- EXERCISE DESCRIPTION
Among the records below, find the lines with the word "skin" and copy them.
= Beginning of Section =
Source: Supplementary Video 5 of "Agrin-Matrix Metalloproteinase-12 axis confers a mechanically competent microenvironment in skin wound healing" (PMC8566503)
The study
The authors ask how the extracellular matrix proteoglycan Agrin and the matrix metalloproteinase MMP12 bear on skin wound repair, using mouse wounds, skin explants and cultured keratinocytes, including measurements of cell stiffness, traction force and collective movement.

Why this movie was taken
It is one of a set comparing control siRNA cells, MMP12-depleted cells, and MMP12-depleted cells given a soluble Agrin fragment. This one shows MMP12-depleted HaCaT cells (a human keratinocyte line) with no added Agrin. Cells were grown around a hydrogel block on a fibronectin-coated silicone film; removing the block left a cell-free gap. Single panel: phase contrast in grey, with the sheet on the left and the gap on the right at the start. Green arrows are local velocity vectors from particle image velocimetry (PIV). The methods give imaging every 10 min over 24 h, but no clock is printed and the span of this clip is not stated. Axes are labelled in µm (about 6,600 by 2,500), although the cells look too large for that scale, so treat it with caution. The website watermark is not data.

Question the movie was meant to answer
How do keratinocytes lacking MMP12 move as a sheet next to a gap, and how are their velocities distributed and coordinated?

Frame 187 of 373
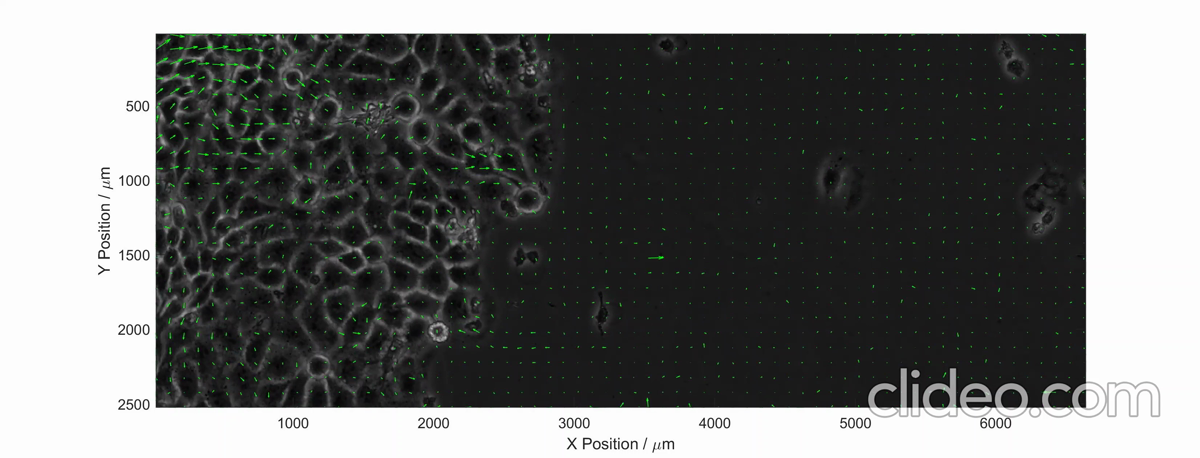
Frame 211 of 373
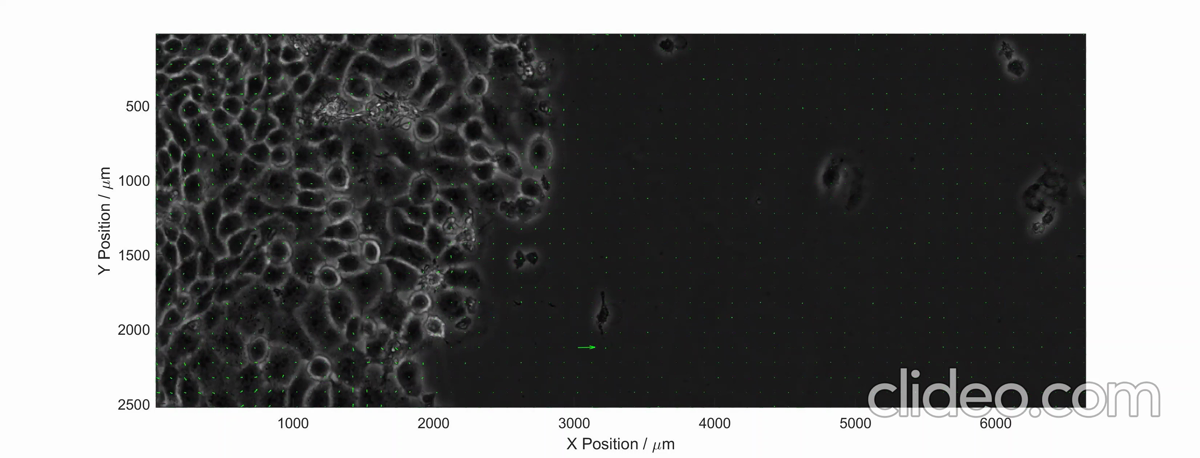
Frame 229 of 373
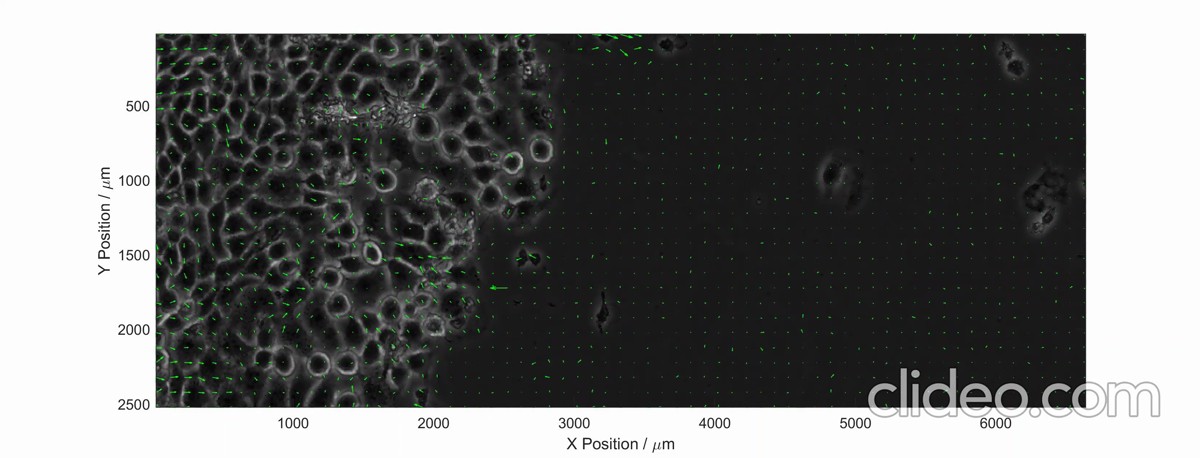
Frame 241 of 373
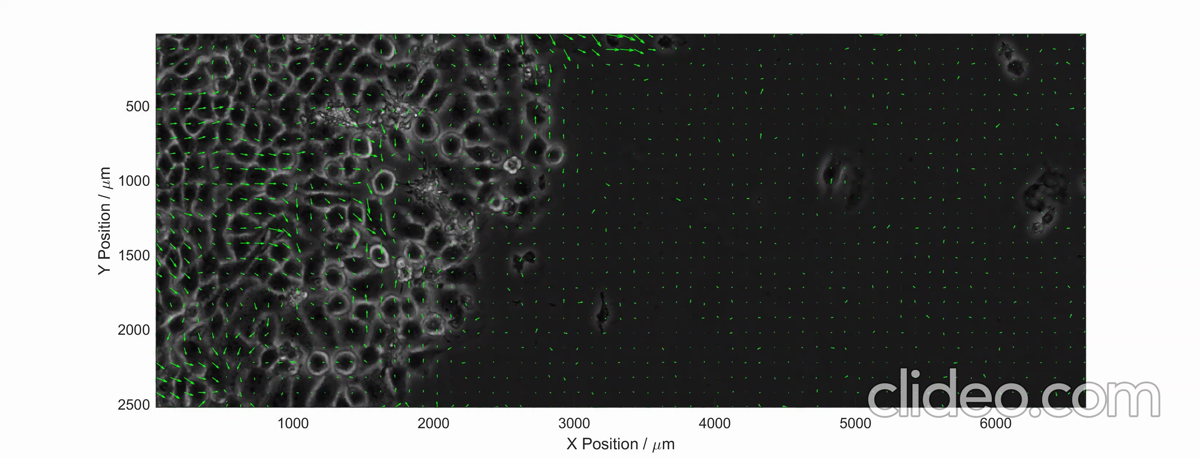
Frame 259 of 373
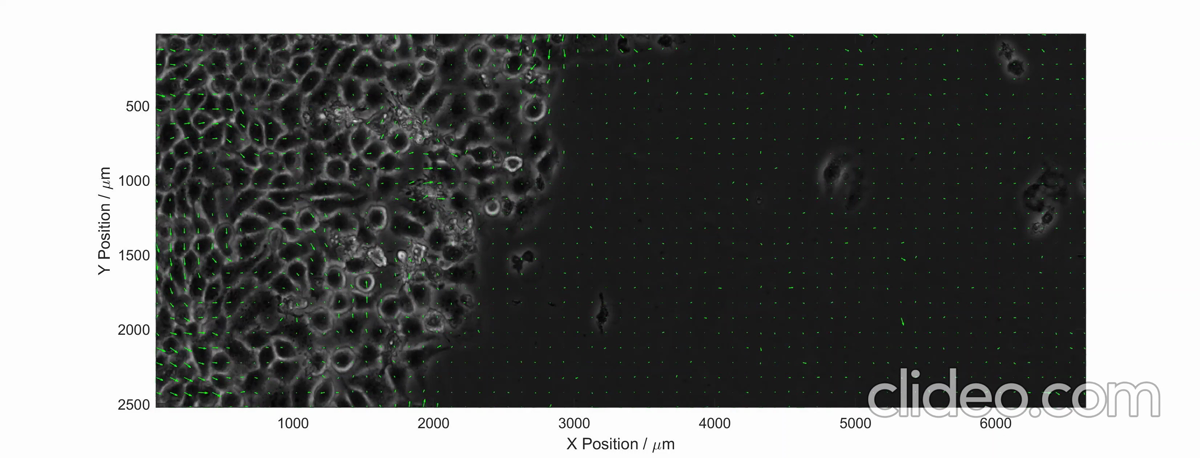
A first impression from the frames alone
Deaths concentrate where cells are larger, not where packing is tightest. Frames show most rounding, blebbing and granular breakdown among the larger front cells, while the small-celled rear has few deaths until late. If crowding were the main killer, the densest region should lose cells first. This weakens the simple compression account in the notes. Inference: front cells may instead be losing matrix grip, or failing under mixed pushing and pulling, or the substrate near the former hydrogel may be worse. High density may even protect the rear. The control sheet was reported to contain granular patches too, so MMP12 specificity is open.

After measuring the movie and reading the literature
Cells die behind the front of stalled sheet
In one keratinocyte sheet lacking MMP12 whose front barely advances, 32 of 36 clear cell breakdowns fell in the front part, mostly a few cells behind the edge, but a cell's size did not predict whether it died, and the death sites may even have been squeezed.

The first reader saw death among larger cells near the front of an MMP12-depleted sheet and little in the packed rear. The place is right. On distinct, arrow-free images I scored 36 clear breakdowns by eye; 32 lay in the front part and 4 in the rear, about 0.25 against 0.05 per detected cell. The outermost row is relatively spared: events peak 50 to 200 pixels back, roughly two to eight cells. A fixed-threshold debris map shows the same middle belt, although late in the clip the rear third holds as much debris as the front third.

Size does not explain it. Dying cells just before collapse were neither larger nor less crowded than others. Front cells are on average larger, but the difference is modest at mid-clip, and the largest cells at frame 157 were behind the belt.

Nor is compression dismissed. A densely packed region need not have been squeezed: the far rear is carried in at unchanged length, while the zone between it and the fixed front shortens by 24%. Around death sites, area fell 13% over the preceding ten images, with 21 of 32 shrinking by more than 5%, against 3% at sites matched for distance from the edge. That is not significant (p=0.12), and retraction of rounding cells would look alike. Squeezing and loss of grip are nearly level; I lean slightly to loss of grip because many cells round up beside clear spaces and translucent blebs. Cause and mode of death are untested: the movie has no reporter.

Among the other movies, the pattern is measured in one of five (MMP12-depleted plus Agrin). In Agrin-depleted cells I see a belt by eye, but the measure finds the rear equally affected. The three advancing sheets show little. So heavy breakdown accompanies stalling in these six fields; whether it causes or follows the stall is unknown, and one field per condition cannot establish an MMP12 effect.

The paper plots the slow migration in Fig. S9m, and shows traction in Figs 3 and 5, but I found no mention of death in text, supplement or review file. The nearest paper opened, PMC4848481, shows silenced epithelial cells killed by compaction. What is left as new is only the belt behind a stalled keratinocyte front, a modest caution for reading low velocity and traction as purely mechanical.

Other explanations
1. Squeezing between a fixed front and the inflowing rear: about 35%, nearly level with the best account. For: -12.8% area before death, 21 of 32 sites; 24% shortening of the zone ending at the rear of the belt, none in the far rear, so dense does not mean squeezed and the first reader's inference does not exclude compression. Against: not significant versus matched sites; dying cells not locally denser; at onset (frames 157-211) the front columns changed only -8, +5, -8%. Retraction of rounding cells would also shrink these patches.
2. Poor substrate or hydrogel-removal damage near the edge: about 15%. For: in Videos 2 and 6 cells enter the gap from the side while the imaged front stays still. Against: front cells at frame 61 look spread; controls used the same method.
3. Light or transfection stress with density protective: about 10%. For: 24 h of phase plus mercury-lamp imaging, halos rise sheet-wide. Against: outermost row spared; control exposure presumably the same.
4. SDS for the stress-free reference: <2%. Video 6 loses its cells abruptly at frames 74-75; here deaths build up over more than 30 images.
5. Large cells intrinsically vulnerable: <5%; all size tests failed.

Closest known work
PMC4848481 (opened, passages read): scribble-silenced MDCK cells are hypersensitive to compaction and die or extrude via ROCK-p38-p53, also in pure cultures at high density or after substrate release. Same: a gene-silenced epithelial sheet where squeezing by neighbours may kill. Differs: there death follows measured crowding; here deaths lie in a belt behind a stalled wound edge, dying cells are not denser, and squeezing is unproven. What is left as new is the location behind a stalled keratinocyte front. PMC12571905 (abstract only, not opened): crowded cells with least energy are extruded; density alone does not select. PMC2222748 (opening only, not opened): cell contact inhibits apoptosis in colonic cells. PMC8566503 (source, opened): same movies, no death analysis. Searches cover only titles and abstracts of open papers.

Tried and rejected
A debris index with a threshold relative to contrast missed debris plainly visible in main frames 289-373, so it was dropped and replaced by a fixed-threshold one that does detect it. The replacement did not confirm the front excess in Video 2, and this is kept as evidence against. The blob detector was used only for approximate counts. A first script ran out of memory. Held frames, not splices, explain the frame differences.
= End of Section =
- YOUR SOLUTION
Source: Supplementary Video 5 of "Agrin-Matrix Metalloproteinase-12 axis confers a mechanically competent microenvironment in skin wound healing" (PMC8566503)
The authors ask how the extracellular matrix proteoglycan Agrin and the matrix metalloproteinase MMP12 bear on skin wound repair, using mouse wounds, skin explants and cultured keratinocytes, including measurements of cell stiffness, traction force and collective movement.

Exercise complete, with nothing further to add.